Reproduce the data below exactly as written. Pictures do not belong in the copy.
*** Opening of DATA TO EXAMINE ***
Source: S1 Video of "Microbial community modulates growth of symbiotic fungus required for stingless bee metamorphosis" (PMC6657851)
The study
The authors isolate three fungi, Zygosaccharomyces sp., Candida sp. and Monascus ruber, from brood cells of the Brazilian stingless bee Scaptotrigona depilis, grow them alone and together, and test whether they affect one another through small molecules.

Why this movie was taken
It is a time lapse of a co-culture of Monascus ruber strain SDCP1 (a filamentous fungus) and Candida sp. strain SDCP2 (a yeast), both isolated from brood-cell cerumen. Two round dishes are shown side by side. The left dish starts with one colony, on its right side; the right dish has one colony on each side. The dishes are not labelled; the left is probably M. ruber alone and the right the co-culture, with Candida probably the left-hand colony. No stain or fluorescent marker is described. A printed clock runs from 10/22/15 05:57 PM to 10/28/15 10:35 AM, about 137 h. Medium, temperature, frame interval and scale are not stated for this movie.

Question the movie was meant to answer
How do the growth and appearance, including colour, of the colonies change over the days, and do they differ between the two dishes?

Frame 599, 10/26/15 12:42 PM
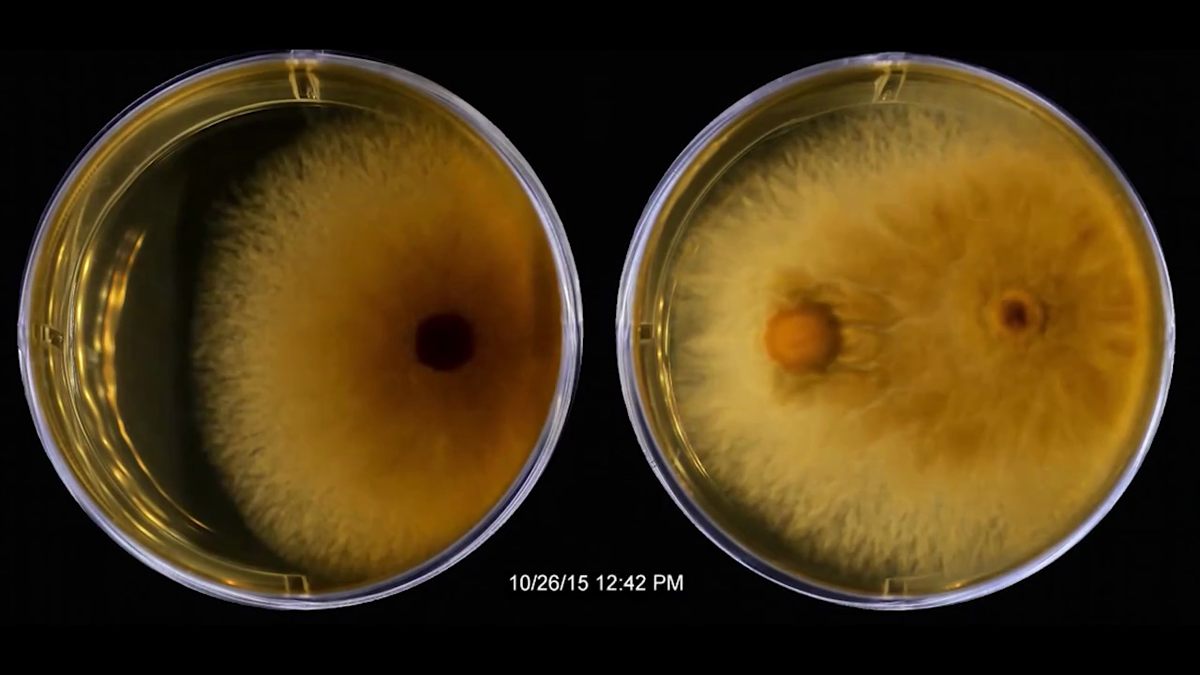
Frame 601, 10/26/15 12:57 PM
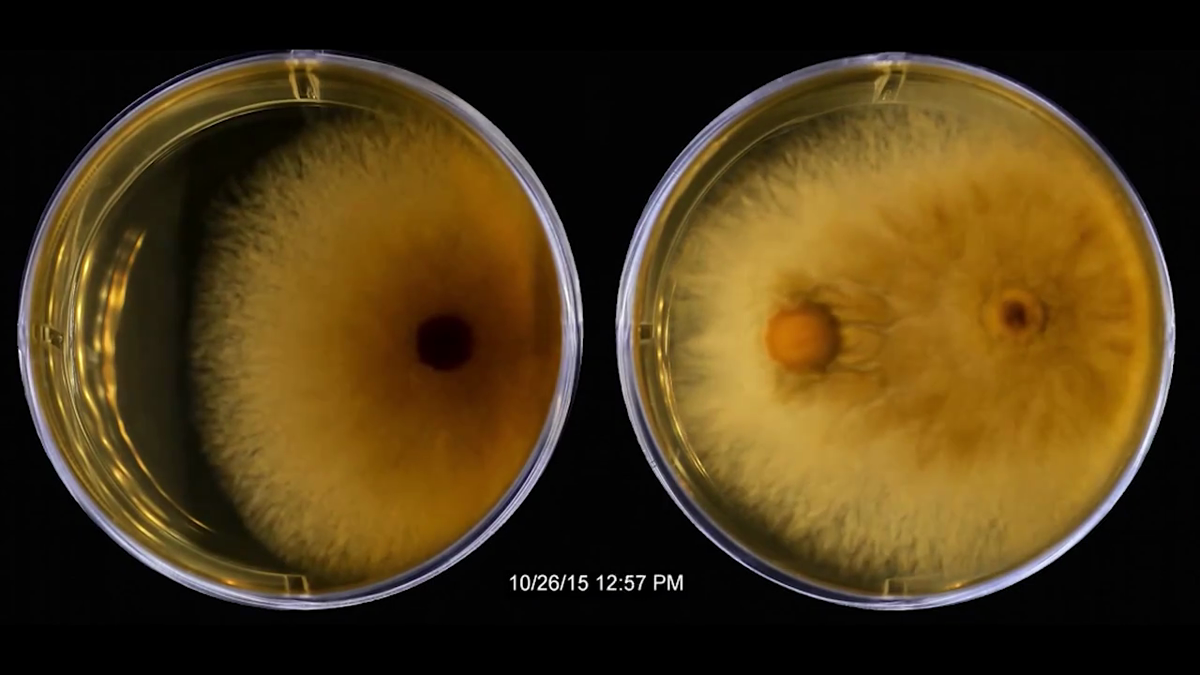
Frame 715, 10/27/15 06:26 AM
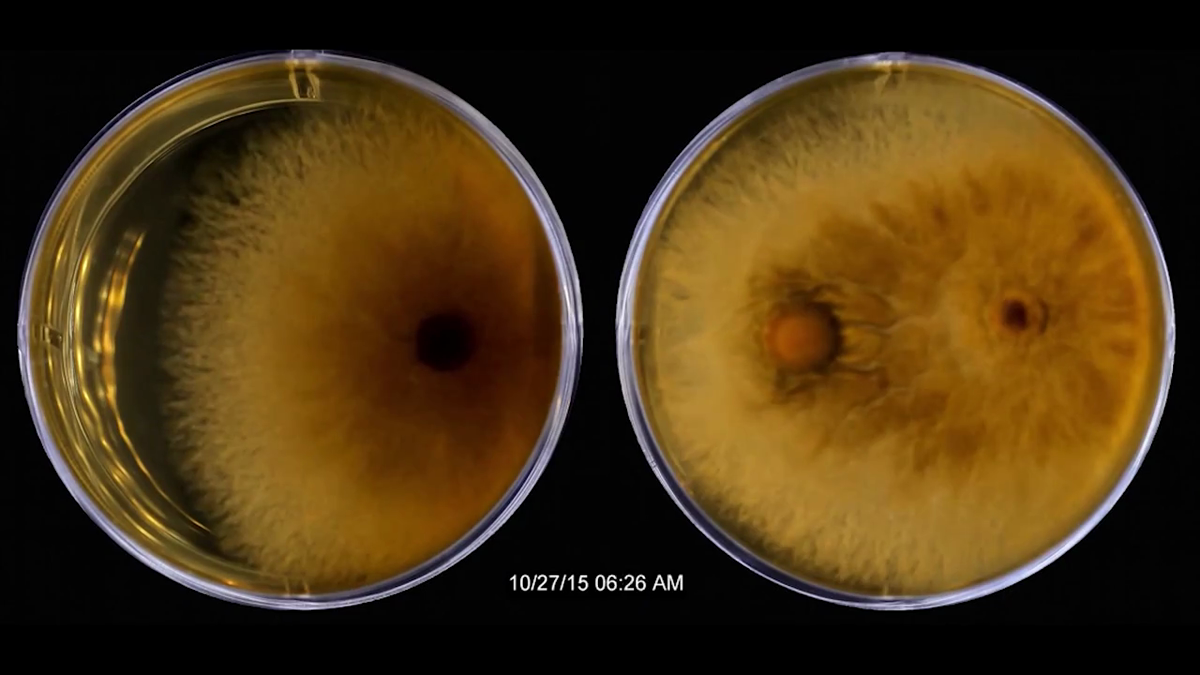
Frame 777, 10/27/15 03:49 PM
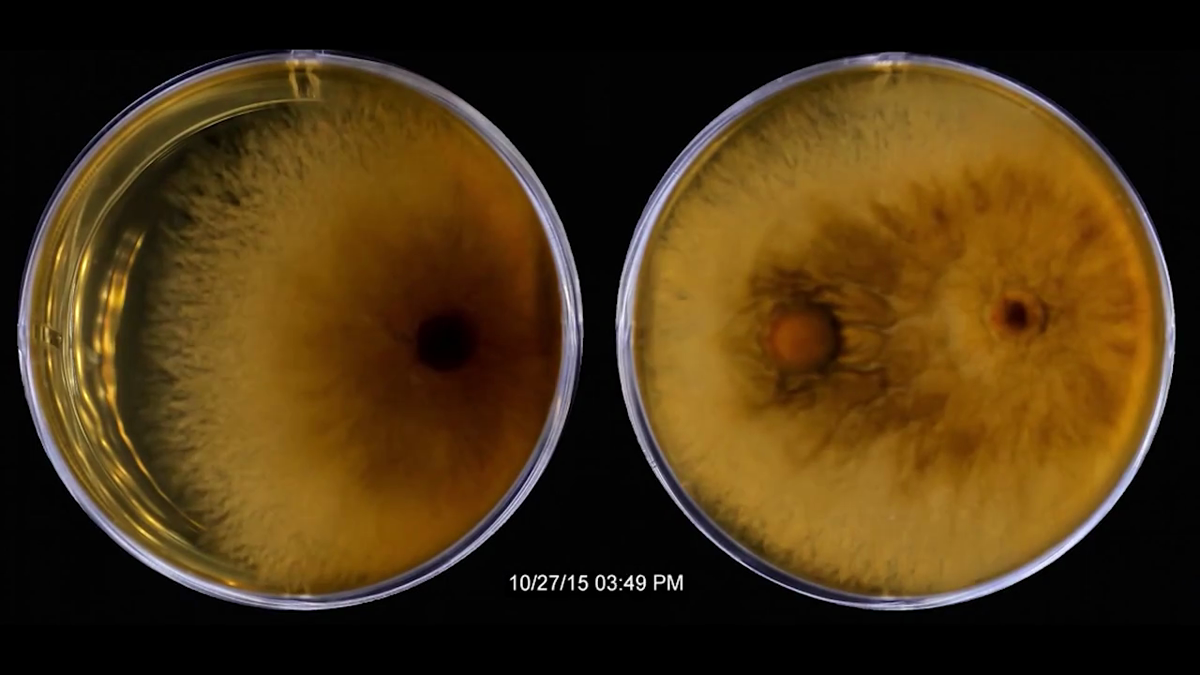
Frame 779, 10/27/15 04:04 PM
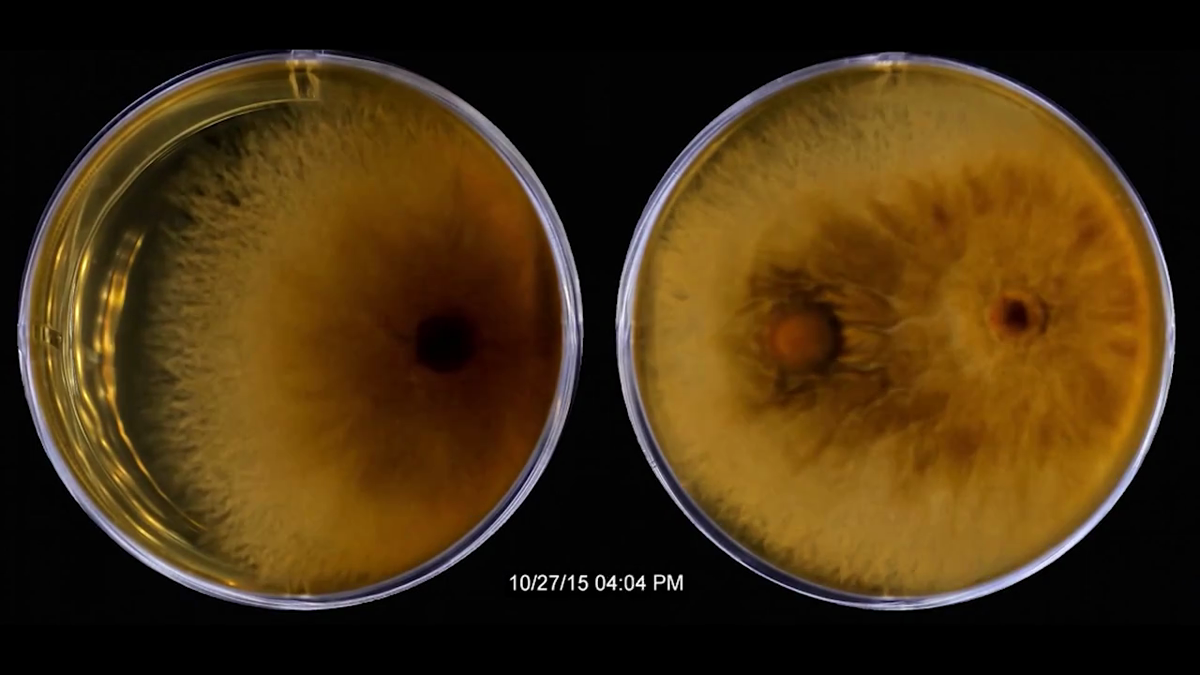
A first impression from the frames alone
Pigment pattern inverts: older mycelium stays pale while mycelium near the yeast becomes darkest. Frames: in the solitary dish darkness falls off outward from the oldest mycelium. In the paired dish a broad pale amber zone persists around the small dark centre, and the darkest broad area is the younger mycelium beside the yeast; even the wall side away from the yeast stays lighter than in the solitary dish. Inference: one uniform inhibitor does not readily explain this. It fits colony-wide suppression combined with local induction, transport of precursors or pigment toward the yeast, or a yeast mass acting as a sink. This reversal of the usual age gradient is more specific than simply less pigment.

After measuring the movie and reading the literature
Mold darkens beside yeast while older parts stall
In the single dish where a mold grew around a yeast colony, the mold's older tissue near its centre almost stopped darkening after about three days while younger tissue beside the yeast became the darkest broad area, unlike the one dish of mold alone, which stayed darkest where it was oldest.

What cannot be tested comes first: there is one dish per condition, no other movie, and no map of pH or pigment. The pattern is measured; its cause is not.

A Monascus colony growing alone shows its age as colour, darkest where oldest: within 150 px of the centre darkness follows tissue age at rho 0.89. In the dish shared with Candida this order breaks on the side facing the yeast. At the end, the ring 45-70 px from the inoculum has green value 78, the younger yeast-facing annulus 36 and the collar beside the yeast 18. By sector, the annulus is darker than the ring in 13 of 24, clearly in 8, all on the yeast-facing side; 7 keep the normal order. In the solo dish none of 19 is inverted. The collar overtakes the ring between 84 and 91 h, as the first reader reported. The tiny core remains darkest, and over the whole dish older tissue is still darker.

The ring was not pale from the start. It darkened, then nearly stalled at 73-84 h in 24 of 24 sectors, against 0 of 24 in the solo dish, some 20-30 h after contact. Collar tissue darkened faster than the fastest solo sector of the zones at 75 px and beyond (12 of 12 sectors), but not faster than solo tissue near its core (1 of 12 at 30-45 px).

The collar was bright before it darkened and follows nearly the solo colour path, so thin mycelium alone fails, though folds and lysis may add. No ring area lightened, so stored pigment was not withdrawn.

I favour local induction by the yeast, and less firmly a yeast-caused slowing of older tissue. Acid from the yeast and amino nitrogen from dying cells could do this, but that is inference and RGB shows no second pigment class. Against a wave of suppression from the yeast, the next zone out did not stall on the yeast-facing side. The two dishes also differed in tint at frame 1, so a dish or nutrient effect on the stall remains open.

The paper captions the movie as pigment stimulation and reports more monascin in liquid co-culture. Its stills (Fig 2, S5) show orange over much of the colony and at the yeast, not this pattern. Visual darkness here is not a measure of monascin. The nearest precedent is M. ruber reddening where it touches A. niger. The contact effect is a new case of that; the paired stall, seen in one dish, I did not find in print.

A decisive test: replicate dishes with live yeast, killed yeast, acid and inert discs, sampled by distance.

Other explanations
1. Dish difference rather than yeast (0.25 for the paler paired dish). For: at frame 1 the solo core is already more orange (R/G 1.29 vs 1.20), agar reads 22/20/9 vs 30/29/18, and the paired front was faster on some sides (135 deg, 230 px: 69 vs 81 h). Against: does not give a yeast-centred collar. It could contribute to the ring stall.
2. Sink or transport of precursor to the yeast (0.15). For: ring stall and collar darkening overlap; stall time rises with angle from the yeast (73-83.5 h, rho 0.61; neighbouring sectors and a 12-h window make the p value unreliable). Against: no ring pixels lightened between 84 and 107 h (0.00), so stored pigment was not withdrawn; the 75-105 px zone facing the yeast did not stall. Inert-disc test not possible here.
3. Optical structure: folds, aerial hyphae, lysis, thickness (0.2 as main cause). For: folded strands between core and yeast; collar slightly less red than solo at equal G (63 vs 70); the published monoculture also has a pale core. Against: colour path. Extract or height measurement is missing.
4. Nutrient depletion or ageing of the old centre in a faster colony (0.25 for the ring stall). For: the stall is near-synchronous around the core, and the outer zone stalls only away from the yeast. Not excluded.
5. Exposure or lid haze (<0.05).

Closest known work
Nearest, opened: PMC8221429, M. ruber M7 with A. niger; the contacted area of the colony became redder, and on CYA the colony went from red to orange. Same: local reddening at contact and a medium-dependent whole-colony colour change. Left as new: a yeast partner on film, the time course, and the stall of the old ring while contact tissue darkens (one dish).
PMC12733441 (opened): M. purpureus with A. niger, orange rather than red colonies; cites Rhodotorula raising pigment. No spatial gradient in passages read.
PMC6657851 (source, opened): yeast raises monascin; no spatial account.
PMC6848812 (opened): high yellow/orange pigment at pH 2.5; red pigments arise from amino compounds. Background.
PMC6308397 (opened): amine chemistry of orange pigments. Background.
PMC10450959 (opened): cites the source work; nothing on colour in passages read.
PMC13208484 (abstract only): orange-brown contact band between two other fungi.

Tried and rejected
- Collar as thin mycelium only: rejected, bright first and on the solo colour path.
- Exposure drift, repeated frames: rejected.
- Fading of the ring: not seen, 0.00 of pixels lighter between 84 and 107 h.
- Inversion all round the colony: rejected, 13 of 24 sectors, strong in 8, normal in 7.
- My earlier claim that the collar darkens faster than any solo zone beyond 60 px: narrowed, since only 7 of 12 sectors beat the fastest solo sector at 45-70 px and 1 of 12 at 30-45 px.
- A suppression wave spreading from the yeast: not supported beyond the inner ring (75-105 px).
- A distinct pigment class in RGB: not shown.
*** Close of DATA TO EXAMINE ***
RESPONSE TO THIS TASK:
Source: S1 Video of "Microbial community modulates growth of symbiotic fungus required for stingless bee metamorphosis" (PMC6657851)
The study
The authors isolate three fungi, Zygosaccharomyces sp., Candida sp. and Monascus ruber, from brood cells of the Brazilian stingless bee Scaptotrigona depilis, grow them alone and together, and test whether they affect one another through small molecules.

Why this movie was taken
It is a time lapse of a co-culture of Monascus ruber strain SDCP1 (a filamentous fungus) and Candida sp. strain SDCP2 (a yeast), both isolated from brood-cell cerumen. Two round dishes are shown side by side. The left dish starts with one colony, on its right side; the right dish has one colony on each side. The dishes are not labelled; the left is probably M. ruber alone and the right the co-culture, with Candida probably the left-hand colony. No stain or fluorescent marker is described. A printed clock runs from 10/22/15 05:57 PM to 10/28/15 10:35 AM, about 137 h. Medium, temperature, frame interval and scale are not stated for this movie.

Question the movie was meant to answer
How do the growth and appearance, including colour, of the colonies change over the days, and do they differ between the two dishes?

Frame 599, 10/26/15 12:42 PM
Frame 601, 10/26/15 12:57 PM
Frame 715, 10/27/15 06:26 AM
Frame 777, 10/27/15 03:49 PM
Frame 779, 10/27/15 04:04 PM
A first impression from the frames alone
Pigment pattern inverts: older mycelium stays pale while mycelium near the yeast becomes darkest. Frames: in the solitary dish darkness falls off outward from the oldest mycelium. In the paired dish a broad pale amber zone persists around the small dark centre, and the darkest broad area is the younger mycelium beside the yeast; even the wall side away from the yeast stays lighter than in the solitary dish. Inference: one uniform inhibitor does not readily explain this. It fits colony-wide suppression combined with local induction, transport of precursors or pigment toward the yeast, or a yeast mass acting as a sink. This reversal of the usual age gradient is more specific than simply less pigment.

After measuring the movie and reading the literature
Mold darkens beside yeast while older parts stall
In the single dish where a mold grew around a yeast colony, the mold's older tissue near its centre almost stopped darkening after about three days while younger tissue beside the yeast became the darkest broad area, unlike the one dish of mold alone, which stayed darkest where it was oldest.

What cannot be tested comes first: there is one dish per condition, no other movie, and no map of pH or pigment. The pattern is measured; its cause is not.

A Monascus colony growing alone shows its age as colour, darkest where oldest: within 150 px of the centre darkness follows tissue age at rho 0.89. In the dish shared with Candida this order breaks on the side facing the yeast. At the end, the ring 45-70 px from the inoculum has green value 78, the younger yeast-facing annulus 36 and the collar beside the yeast 18. By sector, the annulus is darker than the ring in 13 of 24, clearly in 8, all on the yeast-facing side; 7 keep the normal order. In the solo dish none of 19 is inverted. The collar overtakes the ring between 84 and 91 h, as the first reader reported. The tiny core remains darkest, and over the whole dish older tissue is still darker.

The ring was not pale from the start. It darkened, then nearly stalled at 73-84 h in 24 of 24 sectors, against 0 of 24 in the solo dish, some 20-30 h after contact. Collar tissue darkened faster than the fastest solo sector of the zones at 75 px and beyond (12 of 12 sectors), but not faster than solo tissue near its core (1 of 12 at 30-45 px).

The collar was bright before it darkened and follows nearly the solo colour path, so thin mycelium alone fails, though folds and lysis may add. No ring area lightened, so stored pigment was not withdrawn.

I favour local induction by the yeast, and less firmly a yeast-caused slowing of older tissue. Acid from the yeast and amino nitrogen from dying cells could do this, but that is inference and RGB shows no second pigment class. Against a wave of suppression from the yeast, the next zone out did not stall on the yeast-facing side. The two dishes also differed in tint at frame 1, so a dish or nutrient effect on the stall remains open.

The paper captions the movie as pigment stimulation and reports more monascin in liquid co-culture. Its stills (Fig 2, S5) show orange over much of the colony and at the yeast, not this pattern. Visual darkness here is not a measure of monascin. The nearest precedent is M. ruber reddening where it touches A. niger. The contact effect is a new case of that; the paired stall, seen in one dish, I did not find in print.

A decisive test: replicate dishes with live yeast, killed yeast, acid and inert discs, sampled by distance.

Other explanations
1. Dish difference rather than yeast (0.25 for the paler paired dish). For: at frame 1 the solo core is already more orange (R/G 1.29 vs 1.20), agar reads 22/20/9 vs 30/29/18, and the paired front was faster on some sides (135 deg, 230 px: 69 vs 81 h). Against: does not give a yeast-centred collar. It could contribute to the ring stall.
2. Sink or transport of precursor to the yeast (0.15). For: ring stall and collar darkening overlap; stall time rises with angle from the yeast (73-83.5 h, rho 0.61; neighbouring sectors and a 12-h window make the p value unreliable). Against: no ring pixels lightened between 84 and 107 h (0.00), so stored pigment was not withdrawn; the 75-105 px zone facing the yeast did not stall. Inert-disc test not possible here.
3. Optical structure: folds, aerial hyphae, lysis, thickness (0.2 as main cause). For: folded strands between core and yeast; collar slightly less red than solo at equal G (63 vs 70); the published monoculture also has a pale core. Against: colour path. Extract or height measurement is missing.
4. Nutrient depletion or ageing of the old centre in a faster colony (0.25 for the ring stall). For: the stall is near-synchronous around the core, and the outer zone stalls only away from the yeast. Not excluded.
5. Exposure or lid haze (<0.05).

Closest known work
Nearest, opened: PMC8221429, M. ruber M7 with A. niger; the contacted area of the colony became redder, and on CYA the colony went from red to orange. Same: local reddening at contact and a medium-dependent whole-colony colour change. Left as new: a yeast partner on film, the time course, and the stall of the old ring while contact tissue darkens (one dish).
PMC12733441 (opened): M. purpureus with A. niger, orange rather than red colonies; cites Rhodotorula raising pigment. No spatial gradient in passages read.
PMC6657851 (source, opened): yeast raises monascin; no spatial account.
PMC6848812 (opened): high yellow/orange pigment at pH 2.5; red pigments arise from amino compounds. Background.
PMC6308397 (opened): amine chemistry of orange pigments. Background.
PMC10450959 (opened): cites the source work; nothing on colour in passages read.
PMC13208484 (abstract only): orange-brown contact band between two other fungi.

Tried and rejected
- Collar as thin mycelium only: rejected, bright first and on the solo colour path.
- Exposure drift, repeated frames: rejected.
- Fading of the ring: not seen, 0.00 of pixels lighter between 84 and 107 h.
- Inversion all round the colony: rejected, 13 of 24 sectors, strong in 8, normal in 7.
- My earlier claim that the collar darkens faster than any solo zone beyond 60 px: narrowed, since only 7 of 12 sectors beat the fastest solo sector at 45-70 px and 1 of 12 at 30-45 px.
- A suppression wave spreading from the yeast: not supported beyond the inner ring (75-105 px).
- A distinct pigment class in RGB: not shown.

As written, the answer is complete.